Con respecto a los «boticarios», ellos tendrán que despachar medicinas a cualquier hora del día los 365 días del año y por ello tenían que pernoctar dentro de las boticas y de manera regular recibirían inspecciones por una especie de grupo auditor conformado por el gobernador de la provincia, los jefes políticos junto con un facultativo que revisará la calidad de los medicamentos.
Si el boticario no cumple con las normas podía recibir una multa que oscilaba entre 25 y 100 pesos y se podía llegar hasta el cierre del local.
Hay un dato curioso en esta reglamentación y era la vinculación de los padres de familia y los sacerdotes con el proceso de vacunación de la población infantil y es el siguiente:
En el caso de los padres de familia , era de obligación enviar a los niños a que fueran vacunados los días asignados para tal fin y los sacerdotes debía enviar a la policía un reporte de los bautismos realizados de manera de llevar un control de la población infantil que debía ser vacunado.
Con respecto a este punto de la vacunación en el artículo 40 de dicha reglamentación se expresa lo siguiente:
“El noveno día de la vacunación será obligación de cada padre de familia, ó mayordomo de heredad ó casa, volver a presentar los niños vacunados para tomar pus y examinar el estado de la viruela, bajo multa de dos pesos á los del poblado y uno a los del campo, á favor del profesor encargado de la vacuna”.
En cuanto a la sanidad dentro de los buques estaba establecido que el jefe político del puerto en conjunto con el médico ejecutaban inspecciones sanitarias de los mismos y si encontraban personal de la tripulación enfermo se decretaba la cuarentena del mismo notificando oficialmente al gobierno y por supuesto el control continuo de la población del barco afectado.
Y un punto final tomado en cuenta en esta normativa fue el caso de la “Lepra” donde se había decidido que mientras no se tuviera disponible un hospital para los “Lazarinos”, una vez que se diagnosticaba a un paciente con esa enfermedad el mismo tenía que ser trasladado lejos de la población para evitar que se propagara la enfermedad.
Hablando de ello, ya no en Carabobo sino en Villa de Cura, el Dr.

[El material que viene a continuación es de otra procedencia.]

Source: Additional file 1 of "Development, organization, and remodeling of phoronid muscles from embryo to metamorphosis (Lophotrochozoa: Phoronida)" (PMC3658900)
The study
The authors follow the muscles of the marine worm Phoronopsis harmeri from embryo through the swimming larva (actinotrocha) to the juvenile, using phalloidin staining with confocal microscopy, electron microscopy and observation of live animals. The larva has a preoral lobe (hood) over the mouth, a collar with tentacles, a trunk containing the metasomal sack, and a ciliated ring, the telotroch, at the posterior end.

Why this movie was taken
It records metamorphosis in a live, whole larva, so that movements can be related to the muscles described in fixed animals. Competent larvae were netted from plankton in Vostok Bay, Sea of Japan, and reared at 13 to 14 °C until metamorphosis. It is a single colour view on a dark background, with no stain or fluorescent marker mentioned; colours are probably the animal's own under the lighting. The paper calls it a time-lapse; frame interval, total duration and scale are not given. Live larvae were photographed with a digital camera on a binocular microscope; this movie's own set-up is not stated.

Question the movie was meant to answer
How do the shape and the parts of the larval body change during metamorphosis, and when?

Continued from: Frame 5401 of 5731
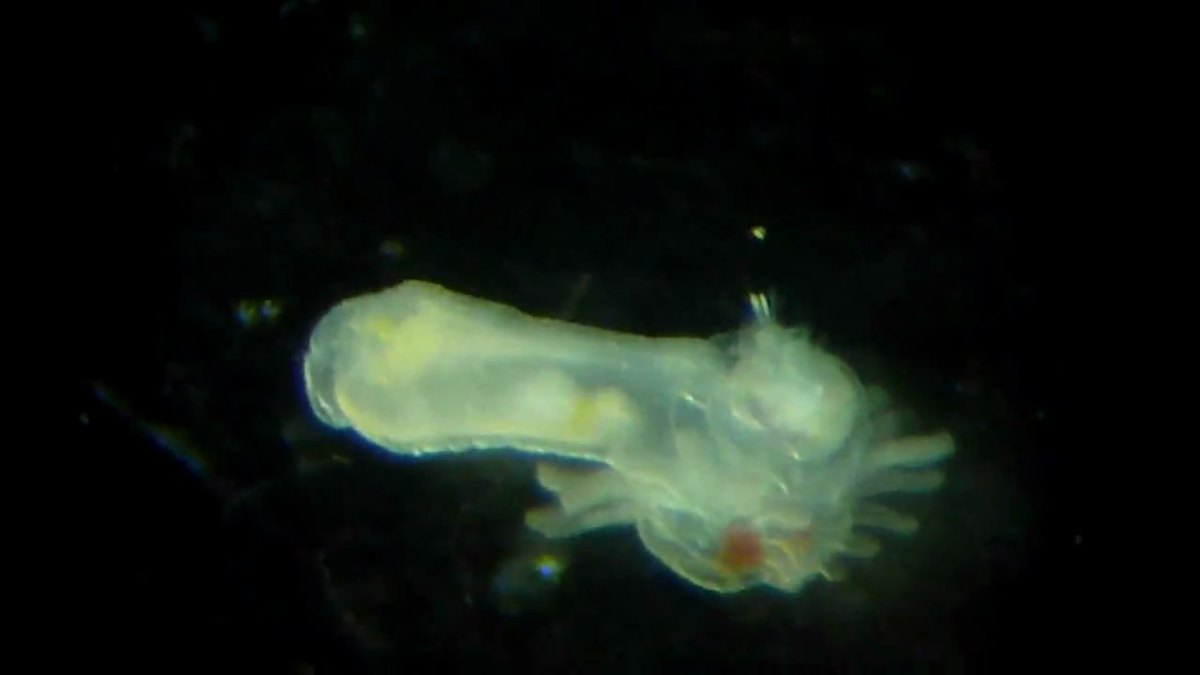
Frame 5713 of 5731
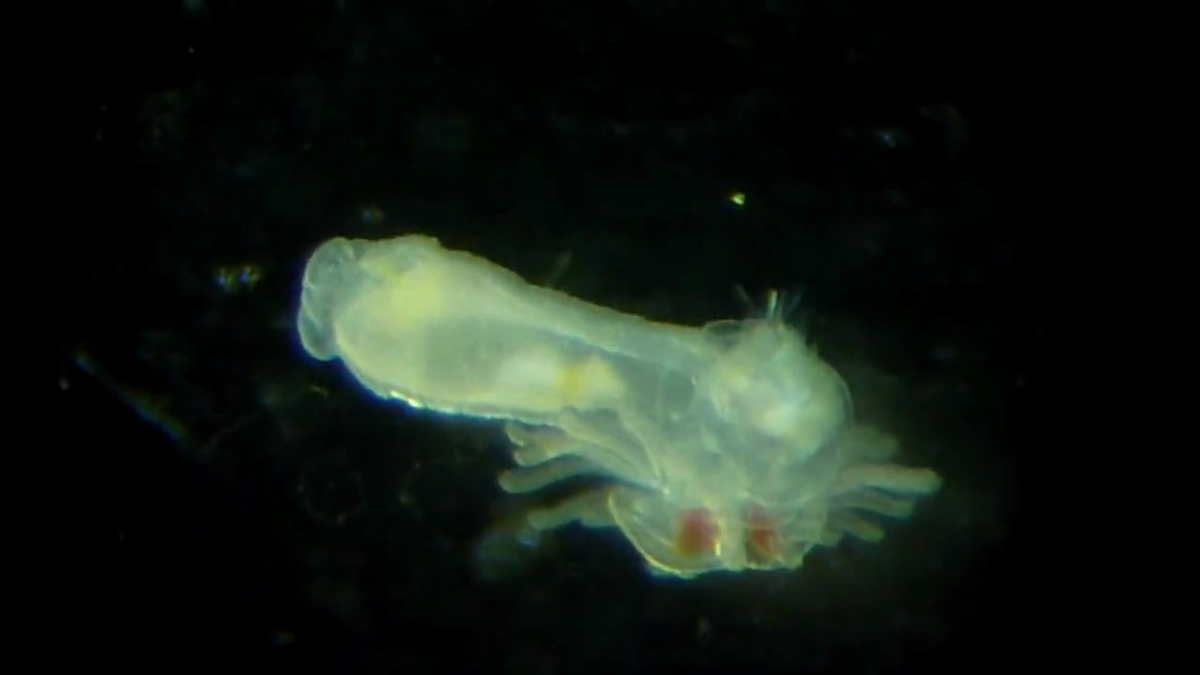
The metasomal sack lets go of the weak squeeze noted before, then makes a stronger one that pinches its tip into a knob. The tip rounds out early. From about mid-interval a groove forms where the opaque contents end, and the translucent cap beyond it narrows, then spreads into a wrinkled, mushroom-like end. A ring of circular muscle is probably tightening there and trapping fluid in the cap. The end of the sack is the ampulla in this species and keeps changing diameter (PMC4618516), so the knob is probably that ampulla at work, although this particular shape may be temporary.

Both yellowish patches stay behind the groove and draw only slightly closer together, so gut does not enter the knob.

The second red mass reappears and ends nearly as large as the first, strongly supporting paired blood masses that overlap in some views. More tentacles show beside the sack's base as the animal rolls. With the movie almost over, hood, tentacles and telotroch cilia persist: eversion and probable gut displacement have preceded any clear loss of these larval organs.

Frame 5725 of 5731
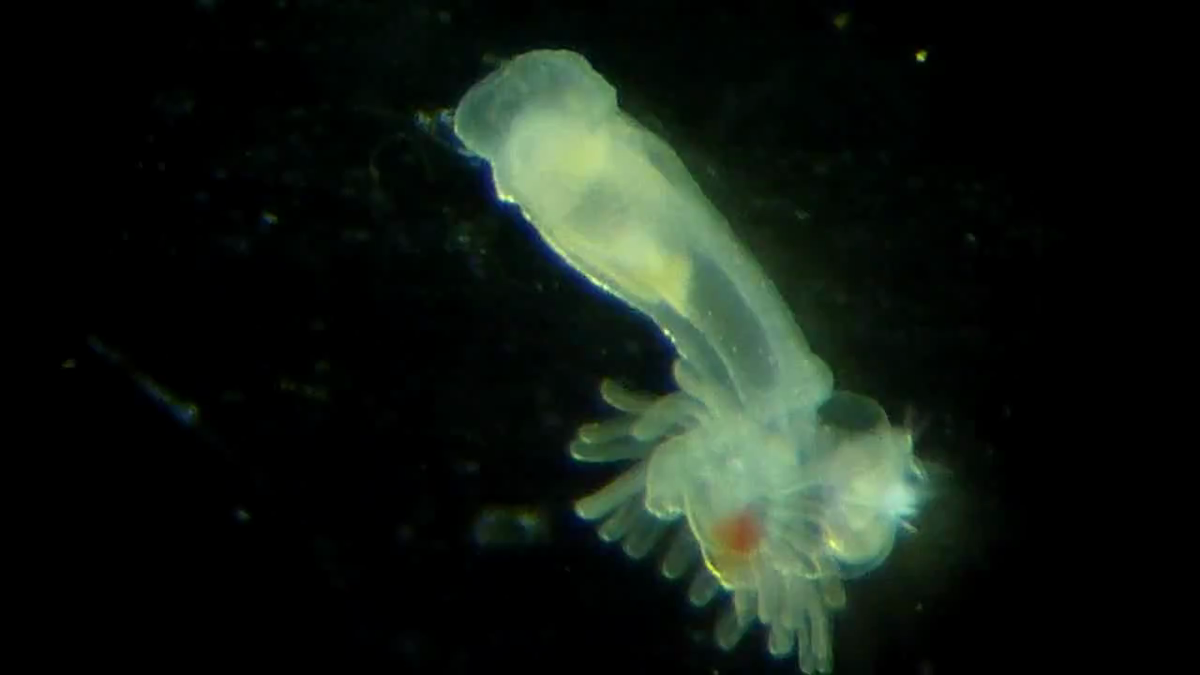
The metasomal sack keeps its pinched end but fills it with fluid, making the wrinkled knob a fuller, smoother translucent cap. The groove behind it persists, so a muscle ring is probably still tightened there, though not tightly enough to seal the cap off. Overall sack length barely changes.

The yellowish patches, probably stomach and neighbouring gut, now lie closer together, leaving a longer clear space toward the collar. The nearer patch tapers into a thin strand that crosses this space to the collar, while a paler band along the opposite wall reaches the base of the old trunk, which carries the telotroch and anus. These may be the two limbs of the U, the clearest such view so far, although the band could also be thickened body wall. The gut may have shifted deeper, but rolling could also shorten the spacing.

The animal changes pose and heading all at once and then holds still, probably across a break in the recording, so the speed and order of these changes cannot be read. The new view separates the old trunk, still tufted with telotroch cilia, from the collar and fans out many tentacles. The hood looks smaller and only one red mass shows; turning explains both as well as loss would. The movie thus nears its end with the new trunk everted and larval organs still present.

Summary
The actinotrocha carries its future trunk folded inside it as the metasomal sack, and metamorphosis turns this sack out. Fluid pressure from trunk contraction, plus the sack's own muscles, probably drives this; neither force was measured here. Real time is unknown, so I give frames; in this species eversion takes about 5 minutes (PMC4618516).

By 421 the larval trunk had shortened to a barrel. Between 433 and 841 a side lobe, probably the sack, emerged; by 1237 it was a taut dome with a fluid-like cap. It then lengthened and shortened in turn, with a marked lengthening and thinning at 2569–2749. Yellowish tissue, probably stomach, entered it by 3133, while the old trunk looked emptied (3265) and became a side pouch (3985). An arched mass at 3985 suggested a gut bend. From 4249 to the end, repeated squeezes reshaped the sack, and gut probably shifted deeper (5353). At 5725 the sack was the main body axis, with tentacles and tufted old trunk still attached.

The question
The movie answers this partly. It shows the order of early changes: trunk shortening (421), sack emergence (841), elongation in pulses (1837–2749), probable gut entry (3133), and reduction of the larval trunk to a side pouch (3985). Frames 1, 1237, 3133, 4609 and 5725 show the sequence best.

Eversion clearly preceded any visible loss of tentacles or telotroch; the hood persisted too, though its final state is unclear. This fits fixed animals of the species, in which the hood is consumed about 10 minutes after onset (PMC4618516). The U-shaped gut is supported, best at 3985 and 5725, but not traced, and mouth and anus were never seen. Rolling and a probable recording break between 5713 and 5725 limit measurements. Absolute timing, muscle identity, later organ loss and the finished juvenile are not shown.

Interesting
The everted sack squeezes and relaxes repeatedly (bulb at 4249, relaxed at 4393, knob at 5713). Its end is the ampulla, whose changing diameter is thought to let the juvenile dig (PMC4618516). The squeezes here could be early digging movements, or could pump fluid and gut outward. I am confident of the shape changes, less of their purpose. Test: side-view imaging with tracked fluid particles, with and without sediment, then with a muscle relaxant.

Gut seems to trail the sack: a clear cap precedes the yellowish tissue, which moves deeper with little lasting elongation. Fluid may evert the sack first, with the ventral mesentery, which ties gut to sack (PMC4618516), then pulling the gut in. The white dense core seen behind the cap at 1837–2749 could be gut or sack not yet turned out. Moderate confidence, since rolling shifts positions. Test: feed larvae fluorescent particles and image gut and sack in three dimensions.

Two red masses stay near the collar, with no red visible in the sack. They are probably the paired blood masses of competent larvae (PMC3924620); their red cells are later released into the juvenile's vessels (PMC4618516), so this movie probably ends before that. I am fairly sure of this. Test: longer imaging of masses and vessels through organ loss.

Elías Pino Iturrieta en un artículo suyo titulado: “La tragedia de los lazarinos de Villa de Cura de 1835.” Hace una cita de lo que allí se vivía (que no debió haber sido muy diferente en el resto del país en esa época) que dice así:
“La consternación creada por dos pacientes de elefancia o Mal de S. Antonio aparecidos en la Villa, ha encarecido su envío al terreno escogido. Ya alejados de la población, y sin que haya relación con las personas sanas, la policía mantiene un cercado, en el que residen 20 o más, que nadie ve porque no se permite que una persona que no pertenezca a la guardia, se acerque en la distancia de diez leguas. Cada semana son subministrados de alimento, como maíz y granos, que se meten por una apertura, con la ayuda de una lanza estirada, y ella también cumple la función de alejarlos del sirviente que los pasa. Se mete agua cada tres días, siguiendo el mismo procedimiento. El pueblo entrega, cada dos o tres meses, ropa en la capilla del Santísimo, que se lleva igualmente, pero que los recluidos no usan por (sic) los dolores de la avanzada elefancia sofocan los movimientos corporales. Están encerradas tres mujeres y una niñita, que conviven con los apestados, del sexo masculino, no teniendo manera de impedir el contacto, por estar prohibida la entrada y desconocer las maneras de estar en el confinamiento. No ha habido un olor de un muerto, desde 14 de septiembre del año próximo pasado, pero sigue muy insufrible la pestilencia, de las llagas esparcidas por el viento. No ha habido escapatoria, de ninguno de los lázaros, para interés de la población, y cumplimiento de las ordenanzas”.